I learnt that, Windowing of any stream data uses water marks, as boundaries
In the below code from answer, there is no water mark injected in the generated stream(fromElements()
)
case class Record( key: String, value: Int )
object Job extends App
{
val env = StreamExecutionEnvironment.getExecutionEnvironment
val data = env.fromElements( Record("01",1), Record("02",2), Record("03",3), Record("04",4), Record("05",5) )
val step1 = data.filter( record => record.value % 3 != 0 ) // introduces some data loss
val step2 = data.map( r => Record( r.key, r.value * 2 ) )
val step3 = data.map( r => Record( r.key, r.value * 3 ) )

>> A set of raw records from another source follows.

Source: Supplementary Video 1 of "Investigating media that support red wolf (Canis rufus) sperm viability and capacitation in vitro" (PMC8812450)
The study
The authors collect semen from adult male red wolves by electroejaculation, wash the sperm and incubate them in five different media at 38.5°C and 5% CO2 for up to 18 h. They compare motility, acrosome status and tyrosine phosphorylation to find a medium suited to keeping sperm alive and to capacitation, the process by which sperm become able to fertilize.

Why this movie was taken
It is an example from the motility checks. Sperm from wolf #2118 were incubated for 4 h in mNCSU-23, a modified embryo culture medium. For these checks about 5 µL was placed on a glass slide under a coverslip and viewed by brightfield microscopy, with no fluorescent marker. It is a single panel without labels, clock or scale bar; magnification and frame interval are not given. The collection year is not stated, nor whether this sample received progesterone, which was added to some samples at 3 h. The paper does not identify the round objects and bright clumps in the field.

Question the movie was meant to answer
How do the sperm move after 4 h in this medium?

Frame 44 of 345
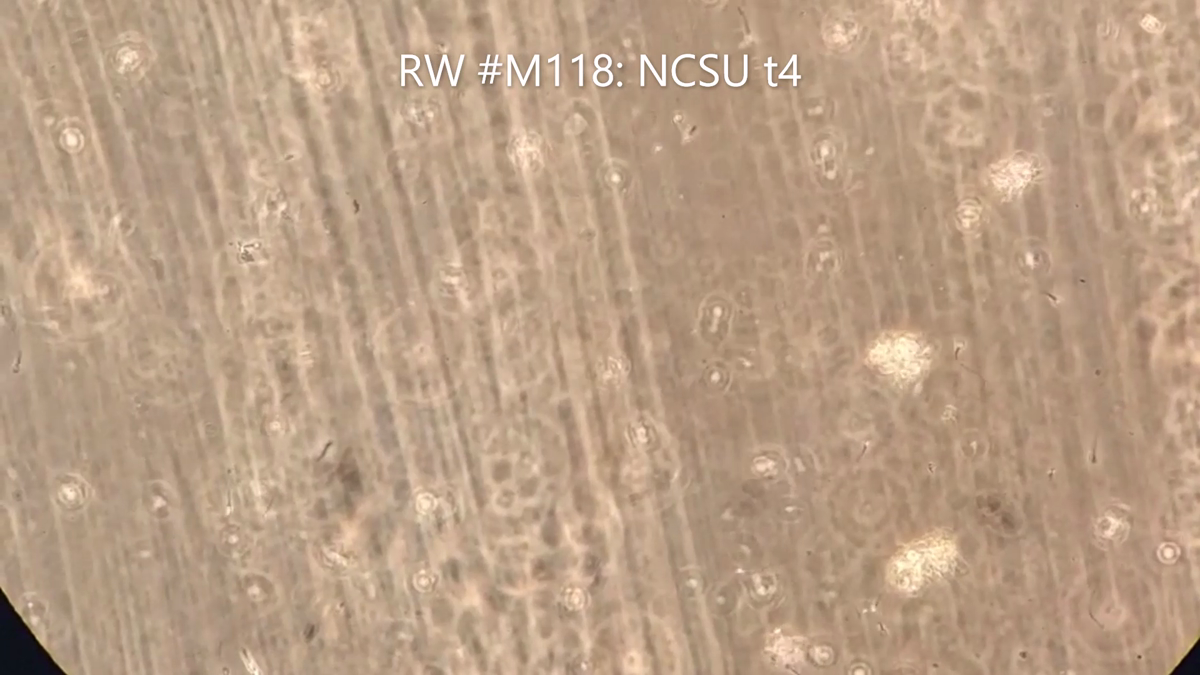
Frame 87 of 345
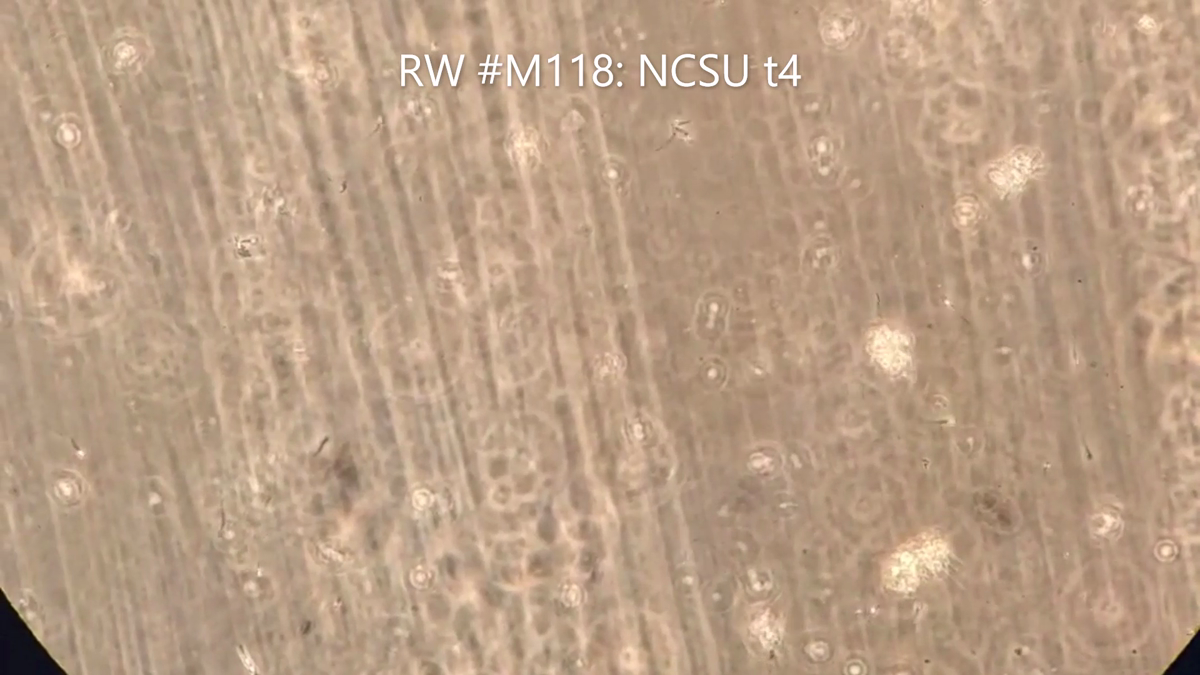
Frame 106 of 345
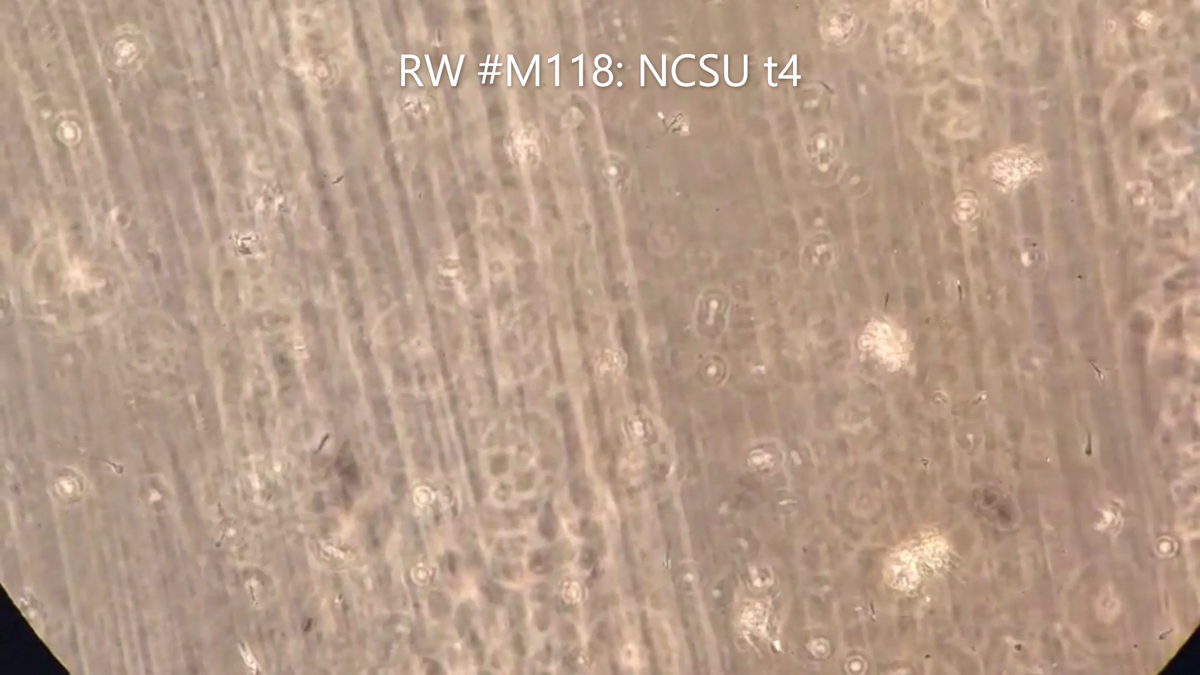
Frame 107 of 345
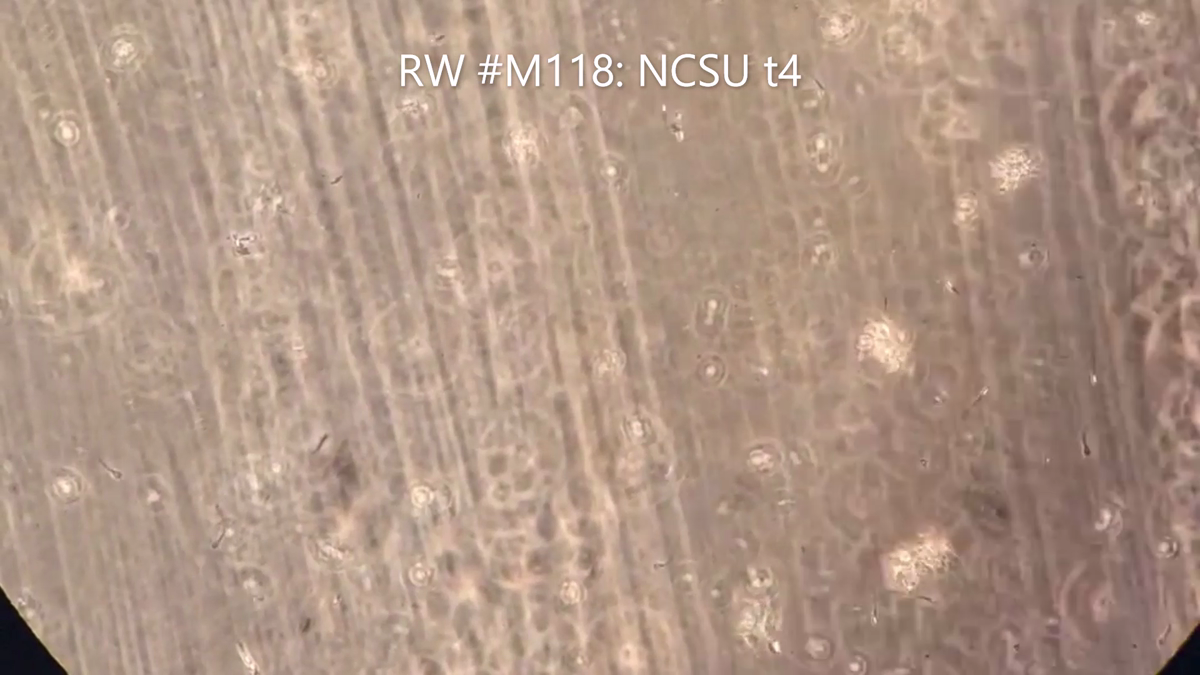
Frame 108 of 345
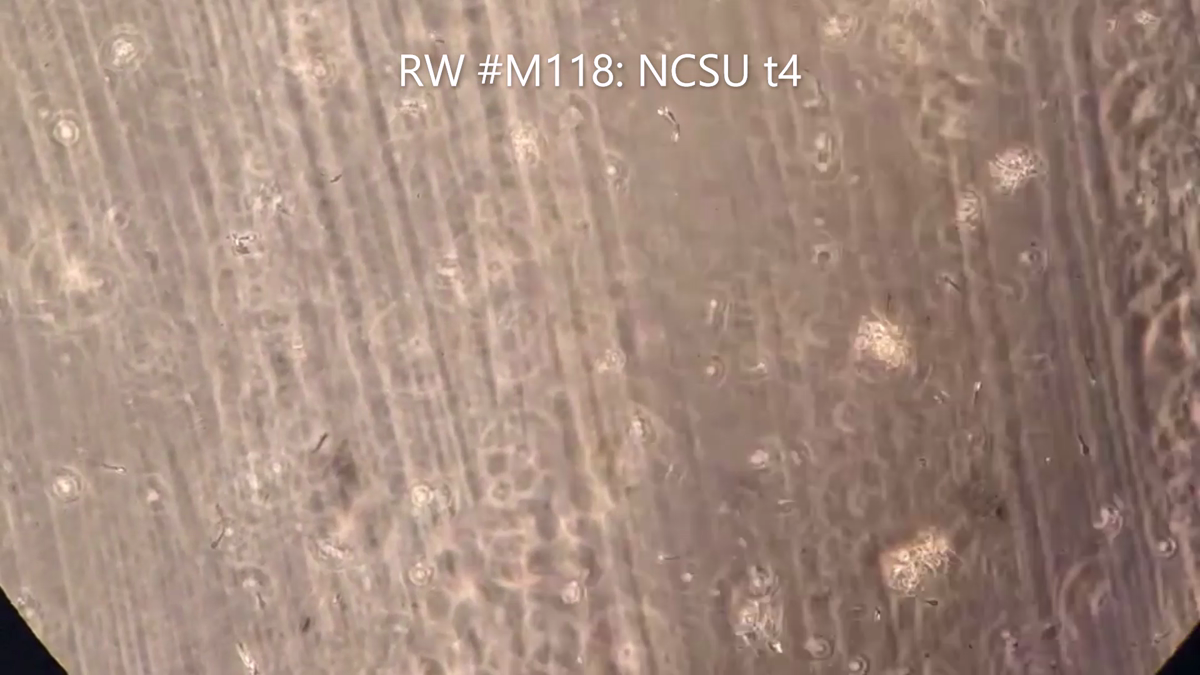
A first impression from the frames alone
In-focus swimmers seem to curve with the same handedness, counterclockwise as viewed. Seen: the sperm that starts below the middle clump heads obliquely right (39-98) and then turns upward (119-166). The one leaving the upper ringed body goes down and right, then bends to nearly rightward (112-166). The late arrival moves inward and then bends downward (282-341). The sperm beside the middle clump bends slightly the same way. Although their headings differ, all these turns are counterclockwise as displayed. Established: rolling sperm near a surface can follow curved paths with a consistent handedness set by the flagellum's chirality and by which surface they follow. Inference: these cells may share a chiral three-dimensional beat near one glass face. That would explain curved progress without hyperactivation and would support rolling independently of the disputed head flashes. Only about four tracks were judged by eye.

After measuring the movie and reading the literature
Wolf sperm curve oppositely in two layers
In one drop of red wolf semen, all 10 measurably curving sperm in sharp focus turned counterclockwise on the screen overall, while 7 of 9 in a blurred second layer turned clockwise, which could mean that they share one built-in twist but swim along opposite glass surfaces.

Three limits come first. The layers cannot be proved to be the slide and the coverslip, because the movie has no focal series, scale or known image orientation. The data are one drop from one wolf. And my first count for the blurred layer was wrong: one hand-joined track combined two cells seen together in frames 48-100. Separated, one is straight and the other turns counterclockwise.

The first reader noticed about four in-focus sperm bending the same way. After removing camera drift and measuring signed curvature against a noise null, 10 of 10 significantly curved in-focus tracks turn counterclockwise overall. The clearest sweeps through 221 degrees of a circle. Three of the reader's four hold; the cell beside the clump is not significantly curved. Not every stretch agrees: one track bends clockwise before turning counterclockwise, and the first leg of another is slightly clockwise.

The reader's decisive test was another focal plane. The movie contains a second population, each head surrounded by a dark ring; this signal separates the two groups without overlap. There, 7 of 9 significantly curved tracks turn clockwise and 2 counterclockwise. Alone, 7 of 9 is compatible with no bias, and one of the seven is weak. The difference between layers is clear: 10/0 against 2/7, p about 0.0007, or 8/0 against 2/5, p about 0.007, for turns of at least 40 degrees. Unedited automatic tracks give 13/0 against 3/9 (p = 0.0001). Both groups share the same regions, so drift or flow cannot explain it.

What is seen is opposite majority handedness in two focal layers. The untested explanation, which I put at about 75%, is a shared chirality of beat or roll at two facing surfaces. Exceptions could be cells lying or rolling differently: in bovine sperm, infrequent rolls reverse the circling direction. The reader's claim that curving supports rolling is not established, because flat slither swimmers also show one-way bias, non-rolling bovine sperm circle, and head brightness has no single rhythm here.

The source paper reports star-spin movement and hyperactivation; in the passages read and in all figures and supplements there are no trajectories or handedness. The nearest known result is one-way slither swimming in bull and human sperm (PMC4667638). What remains new is a canid case with opposite majorities in two layers of one drop. I found no earlier report, but searched only open abstracts. I rate it a new case of a known kind. Filming both faces with known orientation would settle it.

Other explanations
(1) Only the in-focus layer is biased and the blurred one is mixed: not excluded, since 7 of 9 is compatible with even; the between-layer difference (p about 0.0007) then still stands, but strict reversal would not. ~12%.
(2) Non-rolling cells with asymmetric planar beats lying on a preferred side: a variant of shared chirality; could also explain the exceptions, because infrequent rolls flip the circling sense in bovine sperm. ~8% as the whole explanation.
(3) Chance or hand-joined tracks: one join was wrong and has been removed; unedited tracks give 13/0 against 3/9. ~3%.
(4) Drift, flow or camera motion: registered, and neighbours curve both ways; uniform flow cannot bend a cell through 221 degrees. ~1%.
(5) Blurred objects are mirror ghosts: I tested rigid reflections for 63 overlapping pairs. The best fits (5.9-8.2 px rms) are mostly 61-frame overlaps with nearly straight tracks, where a fit is easy; I defined no null, so this is weak evidence against ghosts. Stronger is that B16 (345 frames) has no matching partner in the projection. ~1%.
(6) Hyperactivation: does not by itself predict a difference with depth; may contribute to curvature size.

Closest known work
Nearest: PMC4667638 (passages opened): bull slither swimmers go CCW in >74% and human CW in 56-75% (one of the human values not significant), viewed from below, attributed to flagellar-wave rotation and bend asymmetry; it cites earlier work on near-wall circling direction and rolling direction. Same: circling bias at a surface. Differs: species; no opposite-surface comparison in the passages read. Left as new: a canid case, and opposite majorities in two focal layers of one drop.
Also opened in passages: PMC4031982 (sideways drift of human and bull sperm under flow from beat chirality, no circular tracks at zero shear); PMC8387022 (non-rolling bovine sperm circle, infrequent rolls reverse CW/CCW); PMC13187331 (bull sperm trapped round pillars, 85% CCW); PMC6023239 (CW path chirality in mouse sperm); PMC10729817 (human heads rotate CCW away from walls).
No canid trajectory-handedness paper was found and no slide-to-coverslip reversal, but only open titles and abstracts were searched; older subscription literature was not.

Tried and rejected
The hand-joined track B26+27 was an error and has been withdrawn; it had added a CW count, and correcting it adds a CCW exception. F45b (CCW) is not counted because two cells meet at frames 243-258. Clumps, ringed bodies, slow drifters and a dark orbiting object at about (315, 200) are excluded. Unedited tracks include identity errors, e.g. 13, 25 and 26, so they serve only as a robustness check. The dedicated ring tracker recovered six long blurred paths of the same sense or straightness (16, 27, 34, 47, 48, 50/25), found B30 straight, and gave one extra CCW result, track 56, on a 99 px path (+25 net; the main tracker had it CW or not significant), which I treat as unresolved. Head-flash test: mixed frequencies, several at the filter limit. Ghost test: no null defined.

val merged = step1.union( step2, step3 )
val keyed = merged.keyBy(0)
val windowed = keyed.timeWindow( Time.milliseconds( 50 ) )
val triggered = windowed.trigger( new CountTriggerWithTimeout( 3, env.getStreamTimeCharacteristic ) )
val summed = triggered.sum( 1 )
summed.print()
env.execute("test")
}
In the below code,
kafka events have been water marked:
env.fromSource(kafkaSource, new CustomWatermarkStrategy(), "Kafka Source With Custom Watermark Strategy")
Question: when to inject watermarks? and when not to
Event time windows always need watermarks.
In the case you mention with fromElements
it appears that there are no watermarks, but actually there are. Whenever a bounded source (such as fromElements
) reaches the end of its input, it generates one final watermark with the value MAX_WATERMARK. This causes all pending timers to be triggered, thus closing any open windows.
This is done to provide the semantics expected for batch jobs, which is that they produce their results after having consumed all of the input.